«Apprendiamo con molta preoccupazione, attraverso i nostri referenti della Toscana, la notizia che all’interno di un RSA, per sopperire alla cronica carenza infermieristica, sarebbe stato nominato negli ultimi giorni un dirigente medico a svolgere l’importante funzione di coordinare il personale sanitario, ovvero infermieri (i pochi rimasti si legge in una nota), ma anche OSS.
Vorremmo innanzitutto ricordare ai protagonisti di questa vicenda che qualcosa di certo non quadra: non ci piace affatto assurgere al ruolo di guastafeste di turno, ma in questo caso c’è davvero poco da sprecarsi in elogi, poiché la legge parla chiaro, e prevede i requisiti che devono possedere coloro che ambiscono alla funzione di coordinatore, requisiti specifici ai quali non si può derogare».
Così Antonio De Palma, Presidente Nazionale del Nursing Up.
«I coordinatori dell’area infermieristica vengono specificatamente formati secondo le previsioni della legge numero 43 del 2006. Tale funzione deve essere esercitata da un professionista sanitario, nel nostro caso un infermiere, in possesso di un Master di 1 livello, al cui percorso di studi si viene ammessi dopo aver conseguito la laurea di medesimo livello.
Si parla di un percorso di studi specifico e differente, che altre qualifiche, anche mediche, non hanno- Si tratta di una attività che esprime responsabilità e funzioni che non possono afferire in alcun modo a persone che non vengono formate per assumere tali specifiche competenze, tanto meno i medici, “figli” di un percorso diametralmente opposto.

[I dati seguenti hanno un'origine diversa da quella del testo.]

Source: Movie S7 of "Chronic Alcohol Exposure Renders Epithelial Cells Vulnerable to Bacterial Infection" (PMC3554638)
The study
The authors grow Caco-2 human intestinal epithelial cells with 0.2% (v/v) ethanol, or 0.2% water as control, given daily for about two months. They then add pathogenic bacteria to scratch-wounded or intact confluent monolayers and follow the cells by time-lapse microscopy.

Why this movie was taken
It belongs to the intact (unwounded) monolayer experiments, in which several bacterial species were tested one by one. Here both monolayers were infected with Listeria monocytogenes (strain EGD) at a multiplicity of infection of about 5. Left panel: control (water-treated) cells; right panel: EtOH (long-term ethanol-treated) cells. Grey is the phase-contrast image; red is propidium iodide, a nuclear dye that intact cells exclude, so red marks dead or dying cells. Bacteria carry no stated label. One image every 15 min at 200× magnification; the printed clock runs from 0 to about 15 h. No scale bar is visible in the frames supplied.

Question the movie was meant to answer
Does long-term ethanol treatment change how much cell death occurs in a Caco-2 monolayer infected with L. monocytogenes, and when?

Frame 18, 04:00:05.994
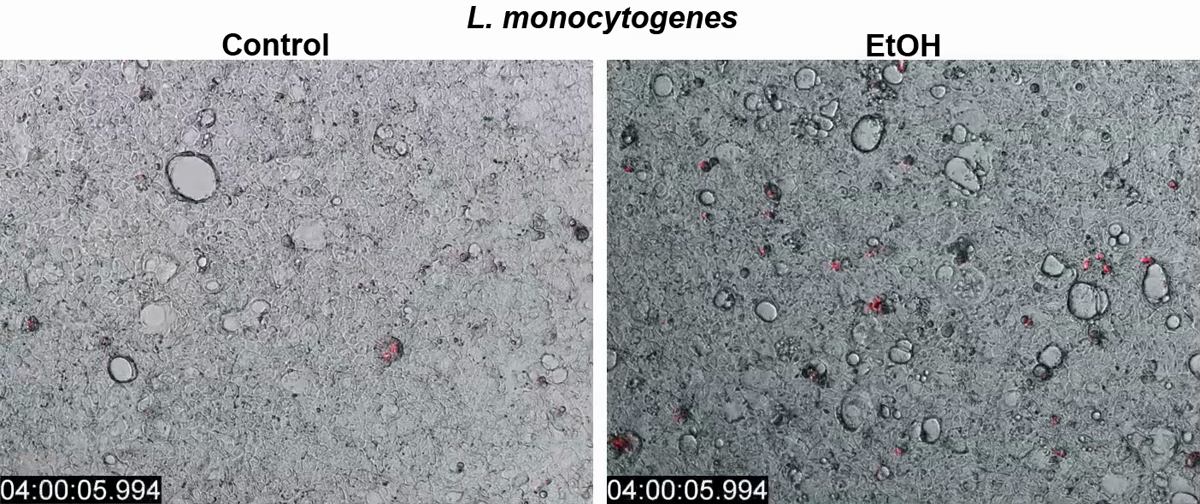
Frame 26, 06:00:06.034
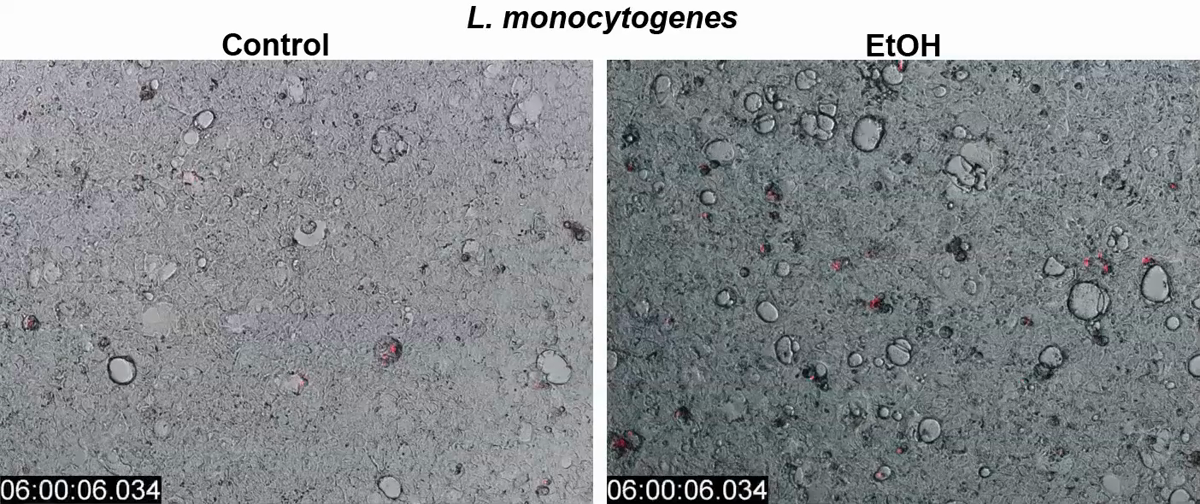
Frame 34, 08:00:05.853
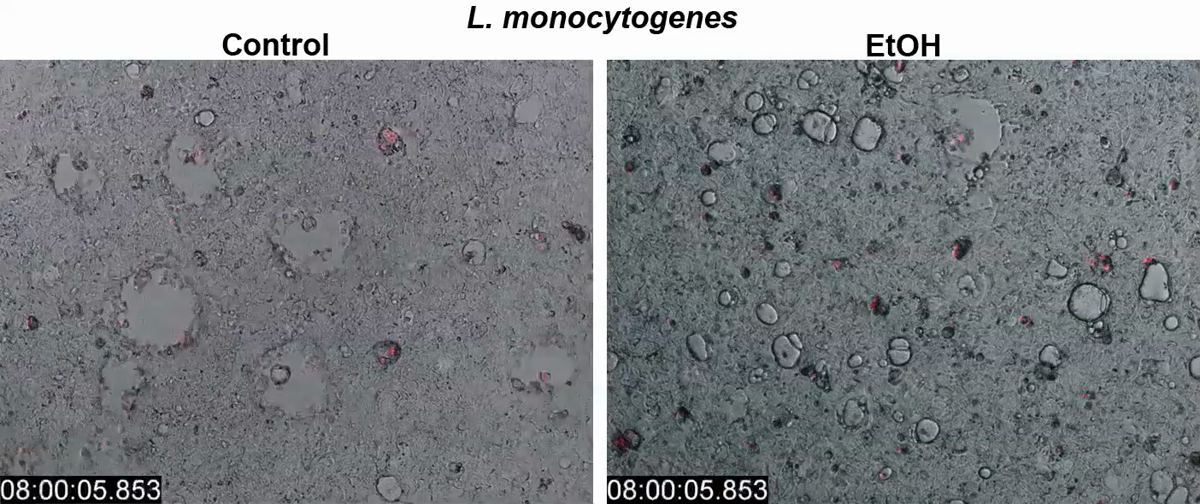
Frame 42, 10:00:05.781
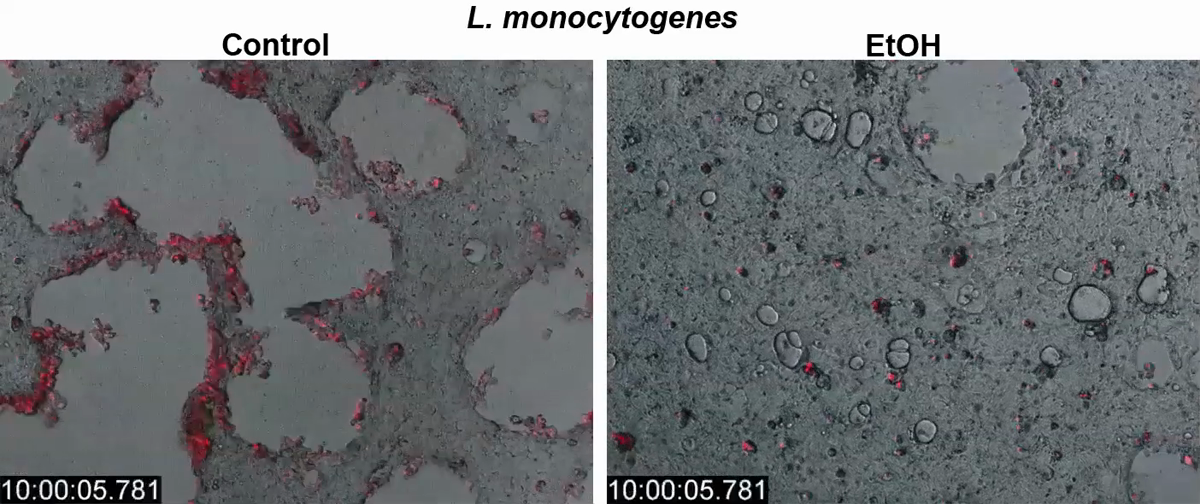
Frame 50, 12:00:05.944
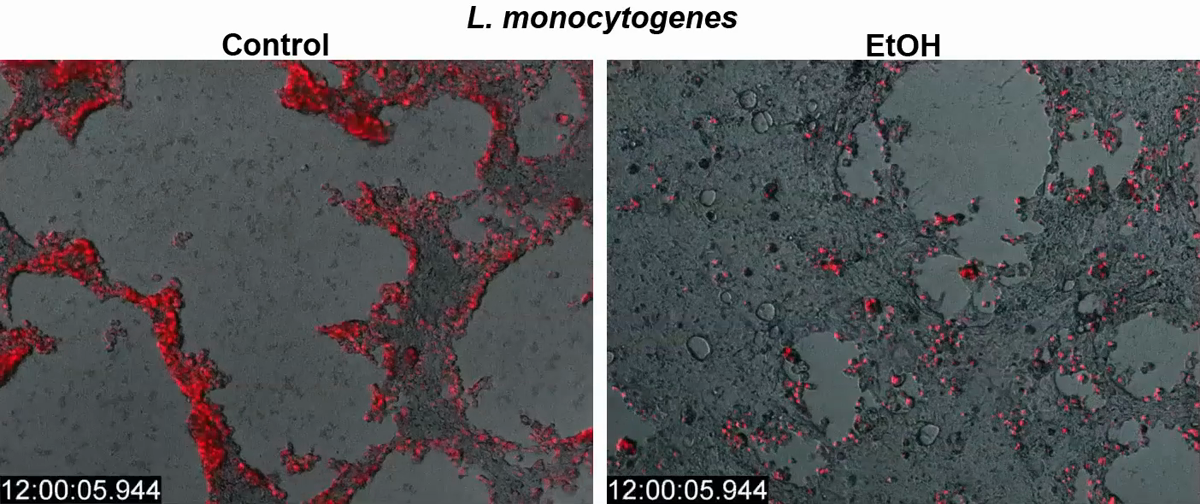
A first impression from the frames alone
Widely separated weak spots give way almost together. Seen: after about seven hours with almost no bare area, roughly seven separated gaps become recognisable between about 07:15 and 08:15, although their parent cavities emptied at very different times (from about 04:00 to after 06:45). Inference: independent local infection foci should open at scattered times. Near-synchrony suggests a sheet-wide change such as a threshold of secreted toxin, bacterial acidification or nutrient depletion of the medium, or a general rise in contractility or loss of anchorage, acting on pre-existing weak points.

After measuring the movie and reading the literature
Holes in infected gut-cell sheet widen together
In one filmed sheet of control gut cells infected with Listeria, eight separate bare holes began to widen within 1.75 hours of each other, and in one other infected well the edges of a scratch switched from closing to pulling back at about the same hours; what drives this was not tested.

The cause of this event cannot be tested on these movies: no medium exchange, gentamicin, bacterial count or pH is available. The timing can.

Caco-2 sheets trap fluid beneath themselves and form blisters. In the control sheet of Movie S7 several blisters rise and collapse between about 04:00 and 07:00 after Listeria is added. Then bare gaps open across the field. Eight verified sites begin to widen at 06:45-08:30, median 7.75 h, SD 0.56 h. Including two detections I excluded, SD is 0.76 h. At the five sites whose collapse could be read by eye, emptying spans 2.5 h and widening 0.5 h, but the test is not significant (p=0.06). Two gaps began from dye-positive clusters, and others open later.

Synchrony alone does not show a sheet-wide cause, because all cells were infected at once. The better evidence is Movie S4, another well, with a scratch. Control wound edges advance until about 6 h and then retract: 12 of 12 edge segments at 7.0-9.0 h, 9 of 12 at 7.0-8.0 h, including stretches with no gap nearby. Neither uninfected wound reverses in 15 h. So this infected sheet begins to recoil in the hours when the S7 gaps open.

Several results go against a simple shared trigger. Ethanol cells in S7 open gaps one at a time over nearly four hours. Ethanol wound edges in S4 are looser: 5 of 12 segments at 7.0-8.0 h. In S4 control, gaps follow edge recoil by about an hour. Motion in S7 starts around gaps; 14 of 15 blocks move by 08:15-08:45 and one lags to 09:15. Light through the bare wound falls and microcolony-like clumps appear, which suggests bacterial overgrowth, but wells with other bacteria also darken without this wave.

I put a shared change at about 55% and synchronised local infection at about 33%.

The paper prints the gaps in Fig 4G without comment, and its total-dye curve in Fig 4H rises from about 9 h. Fig 3H shows the wound shrinking then growing at 5 h spacing. Pore-forming toxins are known to alter or detach Caco-2 sheets. What remains new is the timing of separate gaps in one field and of edge reversal in one well: a modest new case of a known kind.

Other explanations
Synchronised local infection, about 33%: all cells met bacteria at t=0, so separate foci may mature together with no shared signal. For: single inoculation; dye-positive debris at several sites before opening; motion starts around gaps; scatter in S7 EtOH. Against: 9 of 12 S4 control edge segments turn within an hour, including stretches with no visible gap. A random-failure null with hazard proportional to bacterial number (assumed doubling 0.67-1 h) gives onset SD 1.2-1.9 h against 0.56 h seen (0.76 h with all 10 detections); steeper hazards narrow this, so the rival is not excluded.
Mechanical chain, in which one gap loads the next, about 6%. For: site A leads by 45 min and gap-bearing blocks move first. Against: distant gaps B, F and H open within 1.75 h while tissue between has moved little.
Focus or display artefact, about 3%. Against: gaps persist, grow and have rounded, dye-positive rim cells.
Light damage or culture exhaustion without bacteria, about 3%. Against: uninfected S2 intact for 25 h, uninfected S1 wounds keep closing.

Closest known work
Nearest opened: PMC3554638, the source. Same events visible in Fig 4G and plotted coarsely in Fig 3H. Left as new: per-gap onset times, their separation from emptying times, and the hour of edge reversal in S4.
PMC8402498 (passages opened): E. coli haemolysin gives focal leaks and cell detachment in Caco-2 sheets; same broad kind, different bacterium; in the passages read, no timing across separate lesions.
PMC4472510 (passages opened): purified listeriolysin O drops Caco-2 electrical resistance within minutes and alters claudin-1 and actin; makes a medium-borne toxin plausible; no live infection or gaps in the passages read.
PMC6363384 (passages opened): Listeria foci in MDCK with gentamicin to 22 h, intracellular doubling about 180 min; passages read describe no holes; cell line and dose differ.
PMC9257086 and PMC13469578 (abstracts only): extrusion of infected cells, and modelled spontaneous holes; neither covers this case.

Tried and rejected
A fixed texture threshold failed after frame 36; local normalisation replaced it. The gap detector missed many visible gaps in S4 control (1 found) and several in S7 EtOH (4 found, SD 1.48 h), so no numerical comparison of spread between panels is claimed. S4 EtOH late right-edge onsets (10.75, 11.5 h) may be tracking errors caused by gaps and clumps, but are counted against. Absorbance was not fitted for a growth rate because exposure settings are unknown. Emptying and widening times did not correlate significantly (rho 0.45, p=0.45, n=5). Seven literature searches returned no paper timing separate gaps in a Listeria-infected sheet; the search covers titles and abstracts of open papers only. Not run: a blinded reading of emptying times.

Provate a immaginare come avrebbero reagito i sindacati dei medici, se oggi fosse venuta fuori la notizia opposta, ovvero se un infermiere avesse preso il posto di un medico nelle sue funzioni di coordinamento di una loro equipe . Si griderebbe allo scandalo e alla lesa maestà dopo sole poche ore dall’uscita della notizia. Invece in questo caso pare che si voglia far passare l’episodio come del tutto normale, perché siamo in tempi difficili di carenza di personale! A costoro andrebbe fatto notare che, per ciò che abbiamo appena rappresentato, potrebbero certamente sussistere i presupposti per agire nei confronti del medico per esercizio abusivo di una attività che è specificatamente normata dalle legge.
Non si dimentichi, per quanto attiene specificatamente alla professione infermieristica, l’importanza e le previsioni della Legge 251/2000, che fissa i tasselli fondamentali del percorso di riordino della categoria.
Dopo l’emanazione del Profilo Professionale e l’abolizione del mansionario con la Legge 42/99, con tale norma viene finalmente abbattuto un muro che aveva tenuto prigionieri per oltre 20 anni la crescita e lo sviluppo della professione infermieristica.
Il sapere e il saper fare si realizzano nell’attività di pianificazione degli interventi assistenziali, in un contesto in cui gli infermieri, protagonisti attivi del processo di nursing, ridefiniscono il proprio ruolo perseguendo valori condivisi di autodeterminazione professionale ed indipendenza, consapevoli di rivestire un ruolo strategico di piena autonomia all’interno dell’équipe multidisciplinare.
Con il concetto di ruolo si intende lo “spazio ricoperto da un professionista nell’ambito della sua organizzazione, un ambito che accoglie i compiti, le azioni e le attività che una figura professionale svolge nell’organizzazione a seguito delle proprie competenze”.
L’Atto Sanitario infermieristico, quindi, non coincide con l’Atto Medico, ma rappresenta un complesso di prestazioni e competenze risultanti dall’agire di una professionalità autonoma per competenze e funzioni».